23. Use of a polypeptide encoded by a nucleic acid molecule comprising at least one nucleic acid sequence selected from the group consisting of: a) A nucleic acid sequence encoding an antibody, functional fragment or functional analogue thereof that specifically recognizes polypeptides comprising amino acid sequences of SEQ ID No. 1, SEQ ID No. 2, SEQ ID No. 3, SEQ ID No. 4, SEQ ID No. 5, SEQ ID No. 8, a combination of SEQ ID Nos. 3, 4 and 5 or a combination of SEQ ID Nos. 8, 4 and 5; b) A nucleic acid sequence encoding an antibody, functional fragment or functional analogue thereof that specifically recognizes functional homologues and/or fragments of polypeptides comprising amino acid sequences of SEQ ID No. 1 or SEQ ID No. 2. as a diagnostic and/or therapeutic agent.

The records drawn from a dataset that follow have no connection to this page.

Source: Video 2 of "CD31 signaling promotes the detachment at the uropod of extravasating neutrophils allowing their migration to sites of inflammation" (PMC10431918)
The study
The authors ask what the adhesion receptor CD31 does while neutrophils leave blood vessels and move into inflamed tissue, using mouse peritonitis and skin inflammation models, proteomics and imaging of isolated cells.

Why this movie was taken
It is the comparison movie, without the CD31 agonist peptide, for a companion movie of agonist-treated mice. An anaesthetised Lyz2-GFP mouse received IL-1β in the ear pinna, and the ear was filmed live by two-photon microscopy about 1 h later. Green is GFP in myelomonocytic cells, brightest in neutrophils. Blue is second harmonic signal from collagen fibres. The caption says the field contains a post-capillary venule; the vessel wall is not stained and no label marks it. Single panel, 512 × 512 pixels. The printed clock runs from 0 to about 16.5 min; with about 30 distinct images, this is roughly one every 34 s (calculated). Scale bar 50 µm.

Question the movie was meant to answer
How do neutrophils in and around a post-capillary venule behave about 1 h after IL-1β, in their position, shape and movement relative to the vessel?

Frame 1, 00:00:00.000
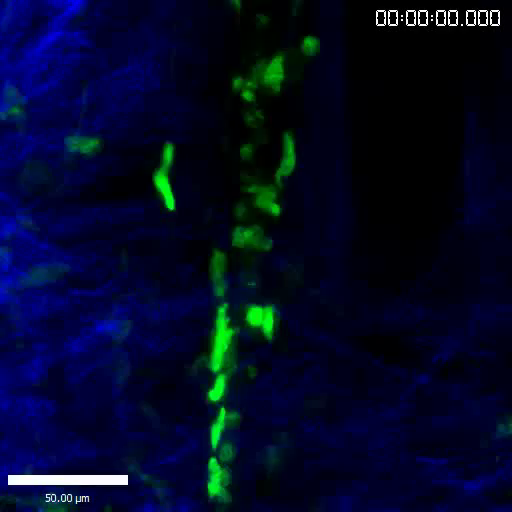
The system is a post-capillary venule in inflamed ear skin, the usual exit site for neutrophils. In other work, IL-1β makes endothelium display selectins, ICAM-1 and chemokines. Passing neutrophils then roll, arrest through β2 integrins, flatten, crawl, and squeeze through the endothelium, then past pericytes and basement membrane into collagen-rich dermis. CD31 sits on neutrophils and at endothelial junctions. With no agonist peptide here, the movie probes how far and how fast neutrophils go through these steps when CD31 is not deliberately engaged.

About 1 h after IL-1β, recruitment is already under way: GFP-bright cells, most likely neutrophils, crowd a collagen-poor corridor roughly 25–35 µm across, probably the venule. Along one side, bright cells lie end to end, stretched parallel to its axis, as expected of cells adhering to or crawling along the wall, or held just beneath the endothelium. Others between the presumed walls are rounder or clustered, perhaps newly arrested. One bright, bent cell about 27 µm long lies some 20 µm outside, so it may already have emigrated. Dimmer cells among the collagen could be resident macrophages, which also express Lyz2. With the wall unstained, inside versus outside is inferred, and one frame cannot show who is moving.

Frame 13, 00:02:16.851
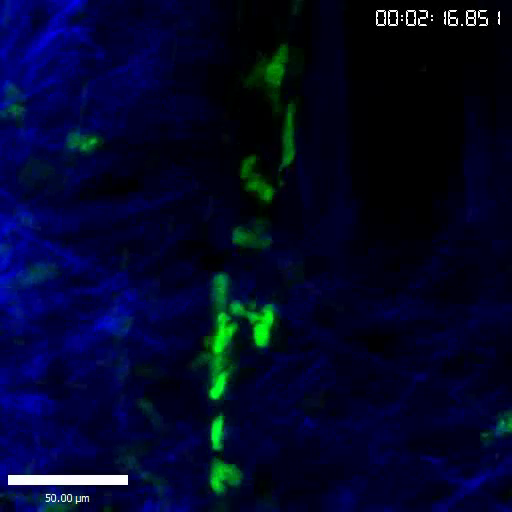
Two populations now separate: cells carried through the vessel and cells holding on. Round cells in the corridor come and go between images about 34 s apart, and at 1:08 one appears as a thin streak, as expected when a cell moves while being scanned. This supports a perfused lumen, so several "perhaps newly arrested" cells were probably flowing or rolling past. The bent cell outside is gone by 0:34, too fast for crawling out of view; rather than an emigrated cell, it was probably a neutrophil squeezed through a neighbouring capillary.

The adherent cells stay and reshape. One along the opposite wall advances its front about 13 µm and trails a thin tail, consistent with integrin-based crawling. A dimmer cell moves roughly 10 µm the other way, to join the lined-up row. The compact bright cluster sends a thin process across toward that row, probably an actin-driven protrusion or a stretched tether. No cell is seen crossing into the collagen.

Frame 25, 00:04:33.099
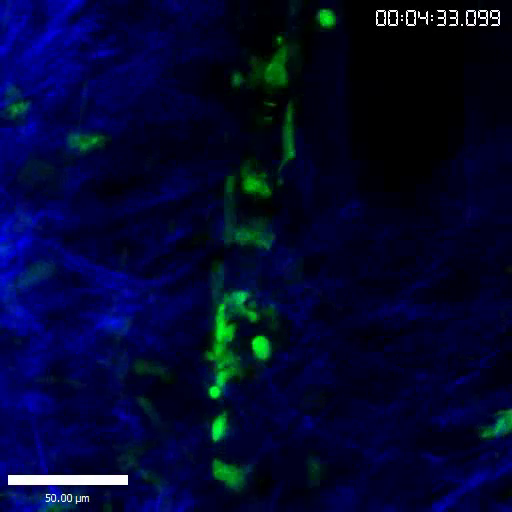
Crawling along the vessel wall is now the clearest behaviour. A dim, narrow cell leaves the lined-up row and glides along the wall's axis, its front advancing about 40 µm in 136 s, roughly 10 µm per image (about 18 µm/min). That steady pace is far slower than rolling or flow, and suggests integrin-dependent crawling. Its weak GFP leaves open a Lyz2-low monocyte, which also patrols vessels, or a neutrophil spread thin.

Other adherent cells hold their place. The crawler on the opposite wall has nearly stalled, its thin tail still attached. The bright cluster resolves: its body rounds up and separates, while the bridging material stays beside the row, so the "process" was probably a neighbouring cell or a tether that gave way. Partway along the row, a cell narrows to a neck with a round bead, perhaps a retracting uropod or squeezing through a gap; two more held cells lie beyond it. Brief spots and streaks still suggest flow, and no exit into collagen is seen.

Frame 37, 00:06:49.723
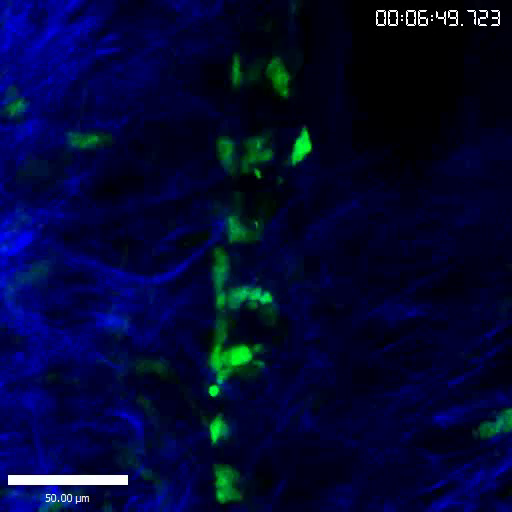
Crawling gives way to stopping and local shape change. The dim crawler advances its front about another 16 µm, then stalls by 5:41 beside other held cells and shortens by nearly half, so it was probably probing for a stopping site. A second narrow cell inches up behind it.

On the opposite wall, the stalled neutrophil draws in its tail and body, leaving a small bright speck where the tail had ended, perhaps a shed membrane fragment. It then brightens into a compact wedge about 5 µm farther outward. Its dim inner part shrinks as the bright outer part grows over about a minute, which fits a body being pulled through the wall. Recoil, a focus shift or a second cell arriving could look the same.

The bright round cell moves about 9–10 µm back against the lined-up row, mostly in the last minute, and elongates. The bead stays put, which argues against a quickly retracting uropod. Brief bright visitors indicate continuing flow. Cells among the collagen barely move, and no clear emigration follows.

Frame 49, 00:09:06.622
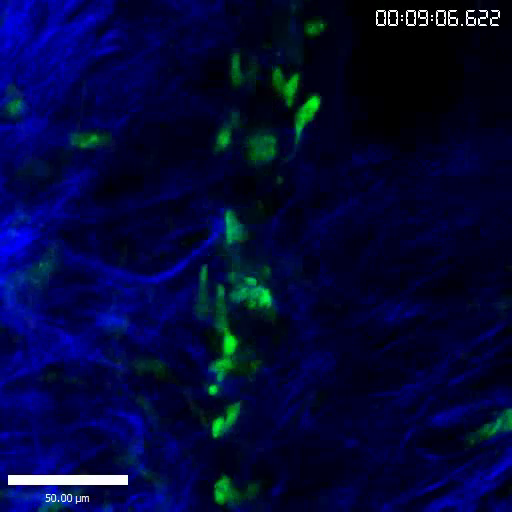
The compact wedge-shaped neutrophil on the opposite wall resumes crawling. It first pushes out a short lobe on its outer side by 7:24, then withdraws it, turns, and by 9:06 has shifted its body about 14 µm along the wall, trailing a thin tail that runs back to near its earlier position. A front led by actin with a rear slow to let go would do this. Crawling beneath the endothelium would fit, but so would crawling on its inner face.

Meanwhile a wave of round cells fills the lumen from 7:24 to 8:32, ending with a bright train where the corridor bends, and is largely gone at 9:06: mostly passing or rolling cells, perhaps during slower flow. One does seem to take hold. A bright cell appears on the opposite wall by 8:32, beside a dimmer held cell, and is still in place at 9:06, which suggests new arrest.

A dim, narrow cell swings out from beside the row and glides along it about 7 µm outside, its front moving roughly 15–20 µm/min, opposite to the earlier dim crawler. It is a candidate for perivascular crawling, unless the row lies within a wider lumen. The bead stays put, and no cell clearly enters the collagen.

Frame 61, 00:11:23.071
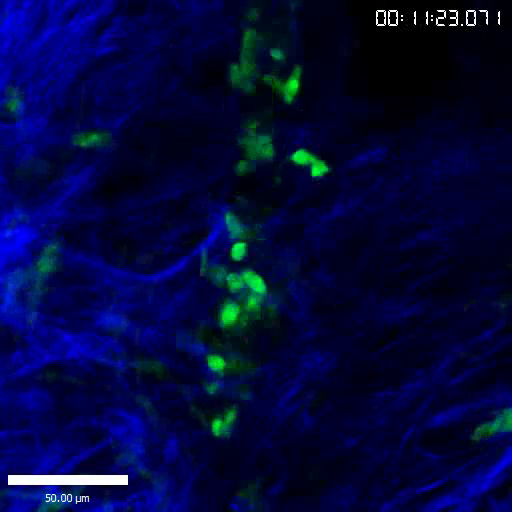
The neutrophil on the opposite wall now gives the strongest hint yet of leaving the venule. By 10:14 its body has moved about 14 µm back along the path of its own thin tail, so the tail probably marked a lasting attachment. The cell then turns outward, pushing a broad lobe toward the collagen, and by 11:23 is a two-lobed body lying across the presumed wall's axis, its front about 15 µm beyond its 10:14 position. Actin-driven extension with the rear following would do this, and the waist could mark a tight gap. But the breach itself is not seen, and it may already have been outside the endothelium. The cell newly held on the same wall keeps its place throughout, so its arrest is firm.

Another wave of round cells fills the lumen at 10:48. Most visitors clear, but several bright cells remain at the central cluster, perhaps newly held. The suspected perivascular crawler glides on and fades. By 11:23 a separate thin strand appears behind it on the same outer line, joined to a dim rounded cell at the row, perhaps a second cell extending outward. The bead dims by more than half without moving as collagen signal rises, so slow depth drift is more likely than detachment.

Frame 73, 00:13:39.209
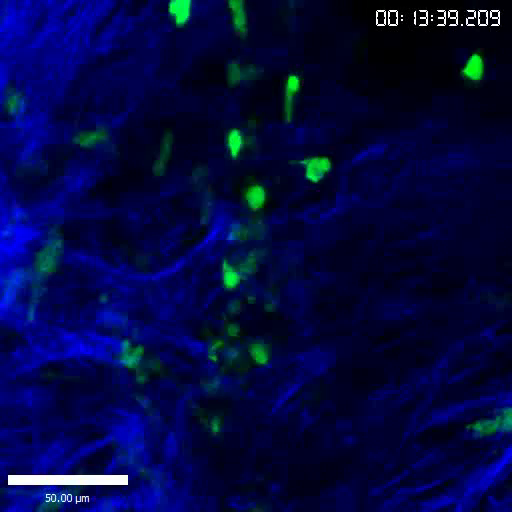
The neutrophil at the opposite wall continues outward and remains the best candidate for exit. It draws its rear lobe into one body by 11:57, then extends pointed processes into the collagen side while a thin tail, up to about 15 µm long, stays behind at the wall. By 13:39 it has rounded up and slipped back several micrometres. An actin-driven front pulling against a rear still anchored by integrins, or caught in a gap, would fit; no crossing is seen. Its neighbour, held on that wall since about 8:32, now sends a narrow front along the axis from 12:31, polarising to crawl.

Most of the central cluster disperses, but one bright cell appears to crawl about 15 µm along the row's side (roughly 6–7 µm/min). Another appears farther along that side and keeps its place for about 68 s, suggesting new arrest. The strand outside the row still has a foot toward the row at 11:57, then glides 20–30 µm along the axis, as a cell that had left the row's line might.

The original row is almost gone by 13:39. Its bead faded in place while collagen brightened, so loss of focus probably explains much of this. An irregular cell farther out shifts about 8 µm away from the venule; its origin is unseen. Elongated cells flickering at one fixed spot suggest a capillary.

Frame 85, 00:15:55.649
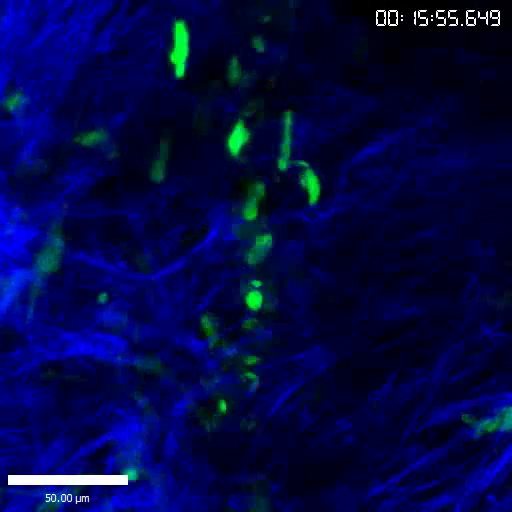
The neutrophil at the opposite wall stops heading straight outward and swings round a fixed point. By 14:47 its body is a crescent lying nearly parallel to the venule, while the tail still ends close to its old position. A thin front lobe reaches out at 15:21 and is withdrawn by 15:55. This fits actin-driven probing by a cell whose rear is held by integrins or trapped in a gap. Perivascular crawling would fit too, but no complete exit is shown.

The neighbour that arrested on this wall at about 8:32 now crawls along the axis, so one cell shows arrest, polarisation and crawling in turn. Its front advances about 20 µm (roughly 9 µm/min) to the tail's anchor point. The rear lags at first, stretching the cell to about 26 µm by 14:47, then follows, as expected when adhesions release late at the back. Reaching the anchor point suggests both cells use the same wall, unless they lie at different depths. A second bright cell enters well outside the row at similar speed, perhaps in a capillary.

The newly arrested cell on the row's side stays and reshapes, supporting firm adhesion. In the lumen one round cell holds for at least 68 s, then is gone at 15:21, while others change between images. The dim cells among the collagen barely move.

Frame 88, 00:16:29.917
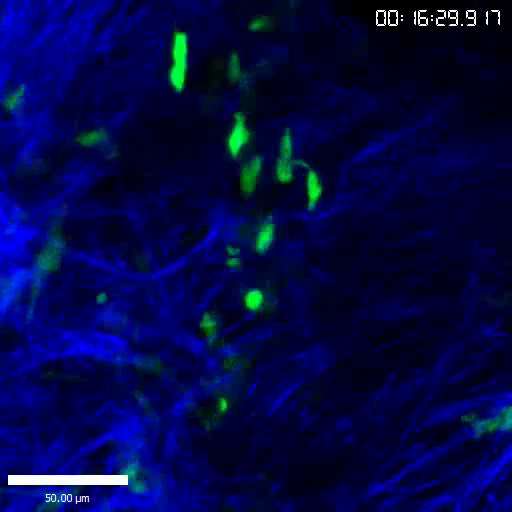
The tethered neutrophil on the opposite wall is still held by its rear as the movie ends. Its body shifts only about 2–3 µm farther along the venule, and its thin tail still ends near the same spot. The narrow crawler glides past that spot, its front advancing about 5 µm (roughly 9 µm/min), without dragging the tail along. The anchor is therefore probably the wall itself, through integrins or a gap gripping the rear, rather than the neighbouring cell. The tethered body lies about 11 µm outside the crawler's line, which favours a body beyond the wall with its rear still in it, though depth is unknown. The crawler's rear catches up and its front broadens, as in normal crawling.

The bright cell well outside the row moves the same way at a similar pace while collagen and held cells stay put, so this is not sideways tissue drift. A dim narrow cell near it vanishes within one image, which favours capillary transit.

The newly arrested cell holds. Some lumen cells still turn over, but one bright round cell has kept its place within about 2 µm since 15:21, as if newly held. Over 16.5 min without agonist, neutrophils flow, arrest, crawl and probe outward; no complete exit is shown. CD31's contribution requires comparison with agonist-treated mice.

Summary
In inflamed skin, neutrophils flow, arrest on venular endothelium, crawl to an exit site and squeeze through. IL-1β drives this in other work by inducing selectins, ICAM-1 and chemokines. At 0:00 recruitment is already under way: GFP-bright cells line the presumed venule wall, stretched along its axis. Round cells come and go between images, with surges at 7:24–8:32 and 10:48, suggesting a perfused lumen. A dim cell crawls along the wall at about 18 µm/min until 4:33, then stalls by 5:41.

One cell on the opposite wall crawls, stalls, reverses and, from 10:14, pushes outward. From 13:39 to 16:29 its body swings round a thin tail that stays near the wall, probably held by integrins or a tight gap. A neighbour shows the earlier steps in one cell: it takes hold by 8:32, stays for over 4 min, sends a narrow front along the wall from about 12:31, then crawls at roughly 9 µm/min. The original row is almost gone by 13:39. Its bead fades in place as the collagen pattern changes and brightens, so slow depth drift probably explains much of the loss, though some cells may have left.

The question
The movie answers partly. About 1 h after IL-1β, most bright cells stay in or along the presumed venule. Flowing cells are round and brief; most adherent cells are elongated or irregular and hold, reshape or crawl along the axis (0:00, 4:33, 9:06, 16:29). One extends outward with a trailing tail (11:23–16:29), fitting incomplete exit or perivascular movement. Dim cells in the collagen barely move, except one irregular cell that shifts about 8 µm near 13:39. No full crossing is shown. Without stained endothelium or depth views, luminal, subendothelial and perivascular positions cannot be separated. CD31's role needs several vessels per group: the agonist companion shows a wider, fuller venule with many GFP cells already in the collagen at its start, so this one pair is not matched.

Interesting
1. The opposite-wall neutrophil keeps its rear attached near one spot while its body changes direction (9:06, 13:39, 16:29). Rear release may limit exit. In other work, neutrophils leaving venules keep active LFA-1 at a stretched trailing edge (PMC6456621), and normal perivascular neutrophils stay attached at the exit site for about 12 min (PMC13694715), so this tether need not be abnormal. I am confident of the persistent tail, not its cause. Labelled endothelium and basement membrane, with z-stacks and antibodies blocking LFA-1, Mac-1 or VLA-3/VLA-6, could distinguish an adhesive anchor from a gap.

2. Crawlers travel both ways along the axis: the early dim cell one way, the late bright cells the other. Two dim cells also use the same line just outside the row in opposite directions (9:06, 12:31), each first seen beside or joined to the row. Adherent cells may follow local chemokine or adhesion cues, or a perivascular track, rather than simply drift with flow. The directions are clear; the cause is a guess. A plasma tracer would give flow direction, labelled pericytes would show the layer, and blocking Mac-1 or CXCR2 would test guidance.

3. Elongated cells appear and vanish at one site outside the row (0:00, 11:57, 13:39, 15:55), and a bright cell later crawls nearly in line with it. A capillary carrying both fast and slow neutrophils is likely, with moderate confidence. Vessel dye or intravenous anti-Ly6G would show whether these cells are still intravascular.

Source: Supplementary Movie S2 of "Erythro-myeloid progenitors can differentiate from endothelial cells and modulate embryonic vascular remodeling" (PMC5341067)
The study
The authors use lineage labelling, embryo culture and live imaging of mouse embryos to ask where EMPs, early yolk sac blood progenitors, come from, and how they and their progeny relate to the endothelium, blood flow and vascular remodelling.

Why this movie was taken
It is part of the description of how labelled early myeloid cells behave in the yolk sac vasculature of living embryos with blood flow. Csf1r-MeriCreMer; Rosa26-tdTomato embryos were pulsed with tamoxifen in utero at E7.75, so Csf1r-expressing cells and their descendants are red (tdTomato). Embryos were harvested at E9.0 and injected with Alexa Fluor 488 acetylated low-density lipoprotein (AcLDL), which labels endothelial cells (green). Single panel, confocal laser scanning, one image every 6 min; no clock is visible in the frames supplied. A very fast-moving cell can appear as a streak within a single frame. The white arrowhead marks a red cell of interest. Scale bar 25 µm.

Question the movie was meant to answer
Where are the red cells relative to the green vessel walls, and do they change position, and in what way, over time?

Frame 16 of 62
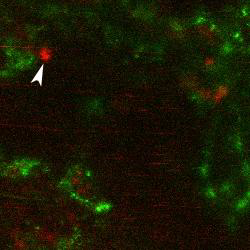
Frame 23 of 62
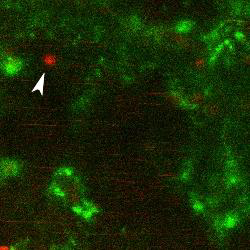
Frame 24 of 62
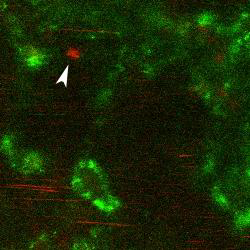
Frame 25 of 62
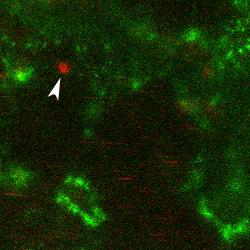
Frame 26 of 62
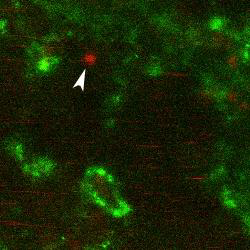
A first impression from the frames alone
A rounded Csf1r-lineage cell crosses a perfused channel by slow creep, with no visible protrusion. Seen: judged by eye on the sheets, the cell gains about 90 µm on the faint mid-lumen AcLDL spot between frames 18 and 58. Over the same time the old patch, the faint spot and the ring keep their mutual spacing to within a few µm to about 10 µm. This makes shear an unlikely explanation for the net path, though not for single steps. Labelled blood cells streak past throughout. The cell stays round and compact, pauses, speeds up in frames 49-58 and falls back after frame 58. Inference: it may be weakly adherent and creeping on the roof or floor of the channel. That would lie between rolling and the elongated, protrusive crawling expected of patrolling cells, and could be an immature form of intravascular motility in early myeloid progenitors.

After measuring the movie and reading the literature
Round embryonic blood cell creeps across flowing vessel
In one living mouse yolk sac, one round early blood cell shifts about 95 micrometres across a vessel over four hours while other labelled cells shoot past; the paper already shows this slow track, and the movie cannot tell whether the cell crawls, is nudged by flow, or lies in tissue above or below the vessel.

What cannot be tested comes first: there is no z-stack, flow arrest or adhesion block, so why this cell moves is unknown. What can be said concerns one cell in one embryo.

After leaving an endothelial patch, a round Csf1r-lineage cell takes four hours to cover about 95 µm in a yolk-sac vessel, while other labelled cells streak by. Against three landmarks the distance is 93-98 µm. A recheck weakened part of this. The right side of the field deforms: over frames 38-58 the lower wall shifted 13 µm and a wall cell 22 µm, in the same sense as the arrowed cell. Much of the 19 µm gained in frames 38-49 may be tissue movement. The last run is firmer: 42 µm in frames 49-58, with tracked walls moving about 5 µm or less. Single-step detail is unreliable, since red control objects jitter as much as the cell. The cell is compact, axis ratio 1.2; thin protrusions would be missed.

Fast-cell streaks tilt one way in 31 of 38 cases, 2 the other, which suggests rightward flow if the scan is one-way and top-to-bottom. The creeping cell also heads right (26 larger steps against 4). Nothing here shows movement independent of flow, the property of adult patrolling monocytes that the paper cites when calling this patrolling.

A cell weakly held to the roof, floor or rim is the likeliest reading (about 45%); a cell in an overlying layer is a serious rival (about 28%). Green signal beside it in nearly all frames fits either. The first reader's place between rolling and patrolling fails on speed: yolk-sac rolling is about 25 µm/s and adult patrolling 9-36 µm/min, against 0.37 µm/min here. Roundness is expected, as trafficking yolk-sac pre-macrophages are spherical.

One of two other movies, S3, has a similar compact mover at about 1.25 µm/min, with uncertain identity early on and elongated forms in a few frames. S1 does not test creeping.

The source paper already describes this slow passage and draws its track in Figure 6. What is added is a drift-corrected speed, a warning about tissue deformation, and a doubt about the word patrolling. That is a caution, not a discovery.

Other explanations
1. Cell in tissue above or below the lumen, seen in projection: about 28%. For: tissue-like speed, dimming with depth, green haze beside it in nearly all frames, some co-movement with the right side. Against: 42 µm in frames 49-58 not shared by visible walls; remains visible when the lumen is sharp.

2. Stop-and-go rolling, or more than one cell under the arrow: about 12%. For: 6 min gaps. Against: largest step 9.4 µm; comparable red blobs within 25 µm in only 4 of 46 frames.

3. Mainly tissue deformation or focus drift: about 12%, raised from 5% after a check. For: right wall moves 13-22 µm in the same sense. Against: left, centre and late right-side landmarks cannot give 95 µm, nor 42 µm in frames 49-58. Partial contribution is likely.

4. Other: about 3%.

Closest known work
Nearest: PMC5341067 (source; passages opened): the same cell and slow traverse, track plotted, called patrolling. New here: only landmark-corrected numbers, the wall-deformation caution and the speed comparison.

PMC5758709 (passages opened): spherical yolk-sac CX3CR1+ and CSF1R+ cells enter vessels, flow at about 210 µm/s, roll at about 25 µm/s, sometimes re-adhere transiently. Same tissue, lineage and shape; hours-long creep not found in passages read; its movies not viewed.

PMC5742122 (passages opened): adult patrolling 9-36 µm/min, downstream bias in arteries only. Similar idea, 25-100 times faster.

PMC7858264 (passages opened): fetal neutrophil rolling, adhesion and crawling observable in yolk sac; different cell.

PMC8485030: seen in search results only, not opened.

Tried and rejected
Peak-finding on the ring slid off its centre; template matching used instead. Yellow wall-cell template failed (score 0.00, edge padding), so its 22 µm comes from blob following only. Strict streak detection found 1 streak within 15 px of the cell; the sensitive test gave a small post hoc excess, not relied on. My first green measure covered only the upper side of the cell; redone on both sides. S3 tracking in frames 1-3 and 26-27 dropped as ambiguous. Step statistics dropped after red controls proved equally noisy.

24. Method of identifying molecules which are capable of interfering with the inhibitory effect of any of the polypeptides in accordance with claim 6 on MyD 88 activity comprising at least the following steps: a) Providing at least one polypeptide encoded by a nucleic acid molecule comprising at least one nucleic acid sequence selected from the group consisting of: aa) Nucleic acid sequences encoding polypeptides comprising SEQ ID

No. 1, SEQ ID No. 2, SEQ ID No. 3, SEQ ID No. 4, SEQ ID No. 5, SEQ ID No. 8, a combination of SEQ ID Nos. 3, 4 and 5 or a combination of SEQ ID Nos. 8, 4 and 5; ba) Nucleic acid sequences coding for functional homologues and/or fragments of SEQ IDs No. 1 or 2; b) Determining the effect of said polypeptide on the activity of MyD88; c) Providing a molecule other than said polypeptide or MyD88; d) Determining the influence of said molecule on the effect of said polypeptide on the activity of MyD88.